Fusobacterium, usually Fusobacterium ulcerans, can be isolated from the ulcer and papule in the early stage. Borrelia vincentii or other anaerobic bacteria can also be visible. Other aerobic bacteria such as Staphylococcus aureus can be detected in the advanced ulcer. It is also believed that the disease is caused by a special mycobacterium.
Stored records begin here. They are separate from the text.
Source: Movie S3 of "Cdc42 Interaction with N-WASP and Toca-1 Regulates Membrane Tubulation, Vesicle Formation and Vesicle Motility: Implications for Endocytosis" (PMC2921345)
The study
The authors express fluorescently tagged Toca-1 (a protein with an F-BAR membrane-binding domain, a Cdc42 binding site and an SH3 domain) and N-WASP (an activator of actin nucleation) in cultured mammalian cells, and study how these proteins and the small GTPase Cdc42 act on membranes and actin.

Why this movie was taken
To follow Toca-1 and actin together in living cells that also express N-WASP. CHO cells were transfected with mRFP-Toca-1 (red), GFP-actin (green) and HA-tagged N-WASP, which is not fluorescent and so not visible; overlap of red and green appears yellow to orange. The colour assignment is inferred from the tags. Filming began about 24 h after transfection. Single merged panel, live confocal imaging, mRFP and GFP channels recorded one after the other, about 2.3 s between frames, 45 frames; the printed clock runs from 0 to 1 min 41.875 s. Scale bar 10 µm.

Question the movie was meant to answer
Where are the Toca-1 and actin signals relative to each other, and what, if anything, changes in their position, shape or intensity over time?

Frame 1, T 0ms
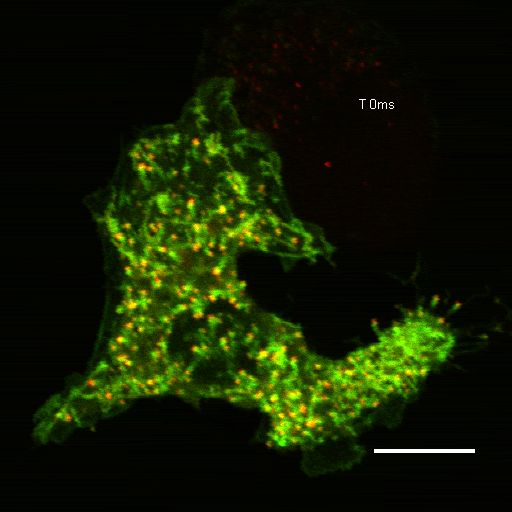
The CHO cell is building actin at many small sites, each apparently organised around a cluster of Toca-1. Known biochemistry suggests how: the F-BAR domain of Toca-1 binds and curves membrane, its other domains bind Cdc42 and the SH3 partner N-WASP, and activated N-WASP switches on the Arp2/3 complex, which nucleates branched actin. If that happens on a vesicle or membrane tubule, the growing network can push it through the cytoplasm as a comet. N-WASP is overexpressed here but unlabelled, so its presence at these sites is inferred.

Toca-1 is concentrated in hundreds of puncta throughout the cell body and its extensions, few of them over the dark, probably nuclear, region. Many puncta carry a brighter patch of actin on one side, some drawn out like a short tail, and at the crowded end of one extension several Toca-1 spots cap actin-containing projections. Actin also forms cortical fibres and thin, Toca-1-poor lamellae. A neighbouring cell with much weaker expression has Toca-1 puncta but little detectable GFP-actin, so it says little about recruitment.

The one-sided arrangement suggests propulsion, but a still frame cannot show it, and sequential channel capture could displace moving spots. The test is whether Toca-1 leads and actin trails.

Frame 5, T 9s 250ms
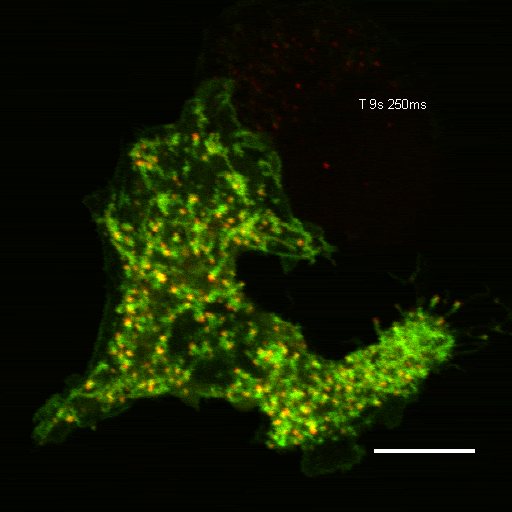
Actin assembly now appears to be driving at least some Toca-1 structures through the cytoplasm. The clearest is a bright Toca-1 punctum near the cell's concave inner edge, which advances steadily away from its actin tail by roughly 0.7-0.8 µm in 9 s, or about 0.08 µm/s. Toca-1 stays at the front, and the tail lengthens slightly while its far end hardly moves. That fits new filaments being added at the Toca-1 surface and older ones left anchored in the cytoplasm, probably through N-WASP and Arp2/3, neither of which is visible. At this speed, the delay between channels would displace the signals by less than 0.2 µm, too little to produce the tail.

A smaller Toca-1 punctum a micrometre or two away runs almost as fast, about 0.07 µm/s, on its own heading and with a thin actin strand behind it, so the large comet is not unique. Many other puncta shift by shorter distances in various directions, keeping their actin patches. The cell outline and the Toca-1-capped projections barely change, so the motion belongs to individual structures, not to whole-cell drift.

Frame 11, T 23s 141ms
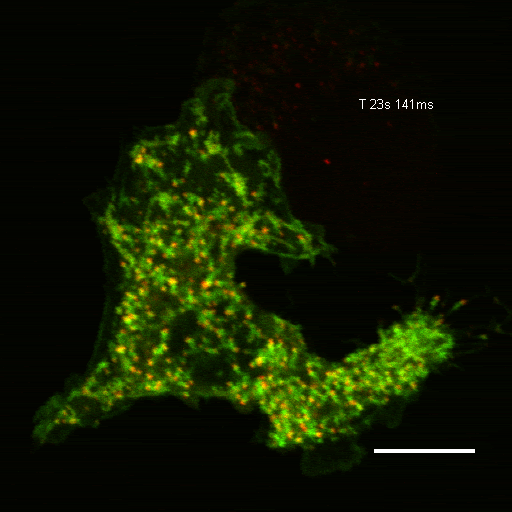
Actin assembly keeps pushing the comet near the concave edge, and its tail now seems to turn over as it moves. The Toca-1 punctum advances in the same direction by another 0.9 µm in 14 s, about 0.07 µm/s and slightly slower than before. Dense actin stays directly behind it, while the older, distal part of the tail becomes thin and broken. Filaments are probably still being nucleated at the Toca-1 membrane while older ones are debranched and severed, although some of the tail could have left the focal plane. The smaller comet beside it covers about 0.8 µm, still trailing its actin strand.

At the crowded extension, one Toca-1-capped projection lengthens outward by about 0.6 µm with actin behind the cap, so the same Toca-1-first order holds there. A projection nearer the concave edge loses its bright Toca-1 cap from view while its actin stalk remains, so the tip has probably tilted out of focus or shed Toca-1, and the projection has not simply retracted.

In the weakly expressing cell, the brightest Toca-1 punctum, without detectable actin, only wobbles back and forth by a few tenths of a micrometre and makes no headway, unlike the comets.

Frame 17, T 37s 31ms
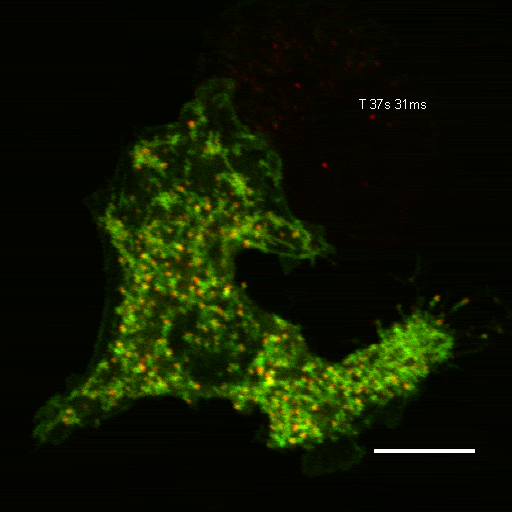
The comet near the concave edge now stops, while actin assembly carries other Toca-1 structures forward. Its Toca-1 head creeps about 0.3 µm in the first 7 s, then gives way to smaller puncta that move off the spot, leaving dense actin with little Toca-1. The head's membrane may have divided, or Toca-1 may have come off it, though crowding makes the fragments hard to trace. A propelling network probably needs its nucleating surface in one piece.

At the margin beneath the dark, probably nuclear, region, another Toca-1 punctum advances about 0.8 µm in 14 s (roughly 0.06 µm/s) into actin-poor cytoplasm, with actin on the side it came from. Beside it, a Toca-1 punctum leads a short actin rod about 0.7 µm out of the cell body into a thin lamella. Both keep the Toca-1-first order, which supports nucleation at the Toca-1 surface. The long projection at the crowded extension gains about 0.4 µm.

In the weakly expressing cell, a Toca-1 punctum without detectable actin appears and, if it is one object, covers about 4 µm in under 5 s, roughly tenfold faster than the comets. It turns through nearly a right angle, so a drifting vesicle or particle is as plausible as a microtubule motor.

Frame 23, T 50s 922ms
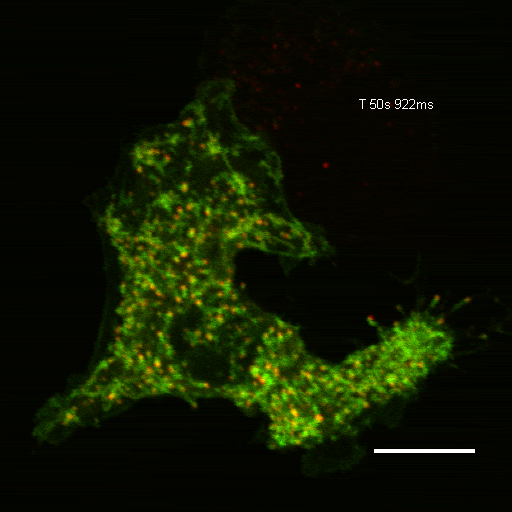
Actin assembly continues to propel the comet along the margin beneath the probable nucleus: its Toca-1 punctum advances about another 0.9 µm in 14 s (roughly 0.07 µm/s), with actin still behind it. Near the concave edge, a further Toca-1 punctum runs a similar distance toward that edge, with a dense actin patch trailing it. Sustained speed and direction favour continuous filament nucleation at the Toca-1 membrane over random jostling. Beneath the nucleus, the Toca-1-tipped actin rod moves on by about 0.7 µm, but inside the existing thin lamella: the lamella's outer tip stays put while its base narrows into a projection, so the rod is reshaping the protrusion more than extending the margin.

Where the first comet stopped, the actin left behind fades to the level of its surroundings within about 15 s of Toca-1 leaving. This fits filaments disassembling once nucleation ends, though movement out of the plane could add to it.

Beside the crowded extension, the projection whose cap had been lost from view shows a Toca-1 tip again, first bent sideways and then swinging, with actin behind it. The stalk was there throughout, so this is probably a moving tip re-entering focus, not a new projection.

In the weakly expressing cell, the fast Toca-1 punctum vanishes within about 2 s while the brightest stays nearly still.

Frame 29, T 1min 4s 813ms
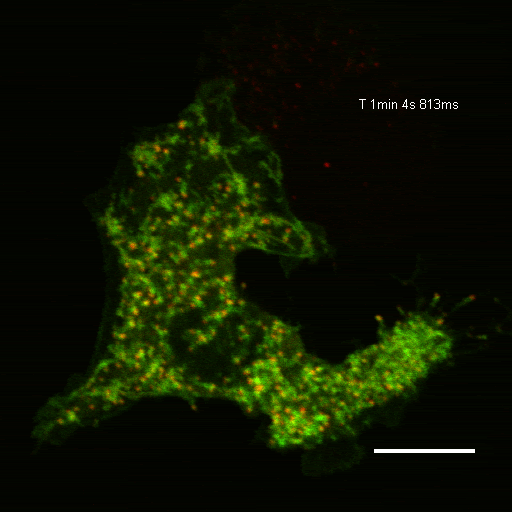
The comet along the margin beneath the probable nucleus runs on and then almost stalls. Its Toca-1 punctum, with actin still behind it, covers about 0.6 µm in the first 9 s at its usual 0.06 µm/s, then barely moves over the last 5 s. Less filament nucleation, or more resistance where the comet meets crowded cytoplasm, could explain this. Elsewhere Toca-1 puncta are still travelling ahead of their actin, so the stall is local and not a general loss of actin assembly. The neighbouring Toca-1-tipped projection gains perhaps 0.2 µm early, then holds its length and its cap, so Toca-1 at a tip does not guarantee net growth.

At the crowded extension, the projection whose tip came back into view keeps pivoting: its Toca-1 tip swings steadily by about 0.9 µm while its actin stalk stays rooted, so its earlier appearance owed more to movement than to growth. A longer neighbour extends about 0.5 µm, cap first.

The weakly expressing cell's brightest Toca-1 punctum barely moves, although its sparse GFP-actin limits the comparison.

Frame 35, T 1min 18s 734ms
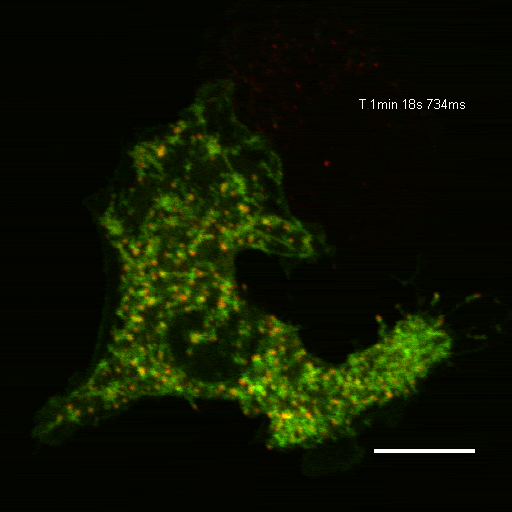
Actin assembly is reorganising locally around Toca-1 without moving the cell. The long projection at the crowded extension continues to grow: its Toca-1 cap moves outward by about 0.5 µm in 14 s (roughly 0.04 µm/s) while an actin stalk remains behind it. That is slower than the fastest comets, perhaps because membrane tension resists the growing filaments. The nearby projection that had been swinging now stays almost still, as does the Toca-1-tipped one beneath the probable nucleus, so capped projections can pause without losing Toca-1.

Over the probable nucleus, the actin patch becomes more compact and keeps its Toca-1, probably through local filament turnover or movement out of focus. In the upper cell body, two neighbouring Toca-1 puncta give way to one brighter focus beside actin, which could be clustering, fusion or simple overlap.

The margin comet can no longer be matched with confidence among its neighbours, so whether it kept slowing is unresolved.

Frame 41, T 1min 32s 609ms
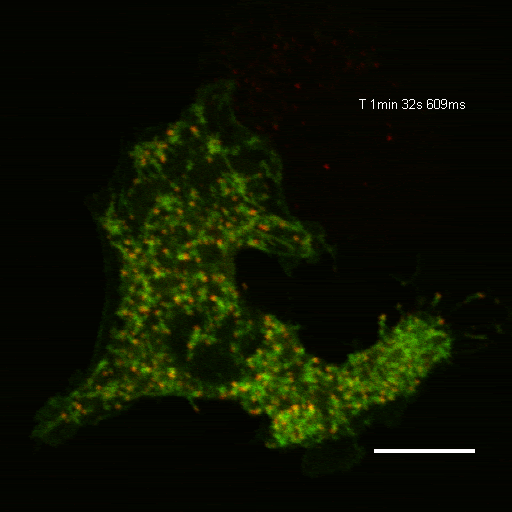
Over the probable nucleus, actin assembly between two Toca-1 sites now pushes them apart. The compact patch opens as one Toca-1 punctum moves off each end, and their separation grows steadily from about 0.5 to 1.9 µm in under 12 s, with a bar of actin filling the gap and a side branch that carries its own Toca-1. Each punctum therefore leads its actin at about 0.05-0.06 µm/s, a speed close to the comets'. This looks like two comets back to back, probably each nucleating filaments behind it. Nearby, a dense actin patch dims while Toca-1 puncta persist around it, consistent with filament turnover, although bleaching or defocus could contribute.

Tip growth is modest. The long projection at the crowded extension gains only about 0.3 µm in 14 s (roughly 0.02 µm/s), with Toca-1 still at its tip and actin behind. That is about half its previous speed, perhaps because of less nucleation or more membrane resistance. The projection beneath the probable nucleus creeps outward by a similar amount, and the pivoting one beside the concave edge shifts its tip sideways by about 0.5 µm.

In the weakly expressing cell, a bright Toca-1 punctum appears within about 2 s without detectable actin. Fast transport, drift or entry into focus is likelier than comet-speed movement.

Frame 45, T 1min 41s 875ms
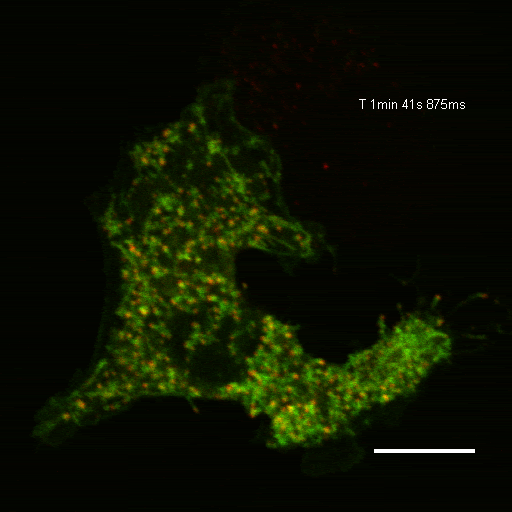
Actin assembly continues around Toca-1, with slow tip growth, reorganising foci and little whole-cell movement. The long projection at the crowded extension advances about another 0.4 µm in 9 s (roughly 0.04 µm/s), its Toca-1 tip still ahead of actin, so its rate has risen again, while the projection beneath the probable nucleus roughly holds its length. Over the probable nucleus, the two Toca-1 ends of the actin array separate only about 0.3 µm further, to 2.2 µm, and then stop as the actin between them thins, perhaps because nucleation there is falling.

In the cytoplasm beside the probable nucleus, an almost stationary Toca-1 focus gains overlapping actin over several seconds, perhaps through local nucleation, although a tail turning along the viewing axis would look similar. Near the nucleus-side margin, a bright Toca-1–actin focus stretches and disperses, probably through disassembly, separation or defocus.

In the weakly expressing cell, the newly arrived Toca-1 punctum jumps about 2 µm and is lost within about 5 s of appearing, while the brightest stays put, so directed transport remains unproven.

Overall, Toca-1 leads and actin trails wherever puncta clearly move, but Toca-1 with actin does not always produce movement. N-WASP's role is still inferred.

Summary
Toca-1 marks small sites, probably membrane, and actin assembles beside many of them. Probably Toca-1, with Cdc42, activates N-WASP and thereby Arp2/3, so branched filaments grow at the Toca-1 surface and push it forward. None of these partners is visible here.

From 0 s, about 400 Toca-1 puncta carry one-sided actin patches. Between 0 and 23 s, a punctum near the concave edge advances with an actin tail at about 0.07-0.08 µm/s, a smaller comet running beside it. It stops at about 30 s; its Toca-1 leaves, and the actin left behind fades by about 51 s. Another comet beneath the probable nucleus runs at about 0.06 µm/s from 23 to 60 s, nearly stalls by 65 s, then cannot be followed. From about 81 to 93 s, two Toca-1 puncta over the probable nucleus move apart with actin between them. At the crowded extension, one Toca-1-tipped projection lengthens unevenly, its tip moving nearly 3 µm in 102 s; others pivot or stay still. The cell stays in place. Both signals dim by about 40%, mostly through bleaching, since a stationary Toca-1 punctum in the neighbouring cell dims by about a third too.

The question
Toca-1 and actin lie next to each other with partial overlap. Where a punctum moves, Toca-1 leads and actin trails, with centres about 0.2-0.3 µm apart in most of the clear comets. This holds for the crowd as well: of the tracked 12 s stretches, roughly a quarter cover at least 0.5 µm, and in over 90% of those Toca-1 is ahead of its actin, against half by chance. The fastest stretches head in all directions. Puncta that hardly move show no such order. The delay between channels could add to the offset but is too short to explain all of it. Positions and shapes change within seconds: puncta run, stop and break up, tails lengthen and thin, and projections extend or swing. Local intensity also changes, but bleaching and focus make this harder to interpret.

Trauma, malnutrition such as protein deficiency and hypovitaminosis A, anemia, certain chronic diseases, and poor sanitation are the predisposing factors for this disease. The disease has a high incidence in soldiers fighting in the tropical jungles.
Signs and Symptoms
Most ulcers occur in the areas susceptible to trauma, scratches, stab wounds, or insect bites, are more common in calves, feet, and forearms, especially in the lower third of the calves. A small papule or blood blister occurs on the normal skin, evolving quickly into a sharp edged, 2 - 6cm or more in diameter, round or oval ulcer after rupture, with blueish red edges, with mild infiltration, with a cyathiform base covered firmly by greenish gray membrane, with malodorous exudates under the membrane. In the late stage, the muscles, tendons, and bones underneath the membrane may be destroyed. The disease evolves into a chronic disease in several weeks or months, and the ulcer surfaces are pale, fibrotic, and painless. Due to the poor basic nutritional status of patients, the skin lesions heal very slowly, leaving scars after healing. Common complications are erysipelas, lymphangitis, lymphadenitis, and gangrene. In some patients, the ulcer is unhealed in many months, and hyperplasia in the edges is present, eventually progressing to squamous cell carcinoma. In severe cases, the continuous progression of the condition may lead to death.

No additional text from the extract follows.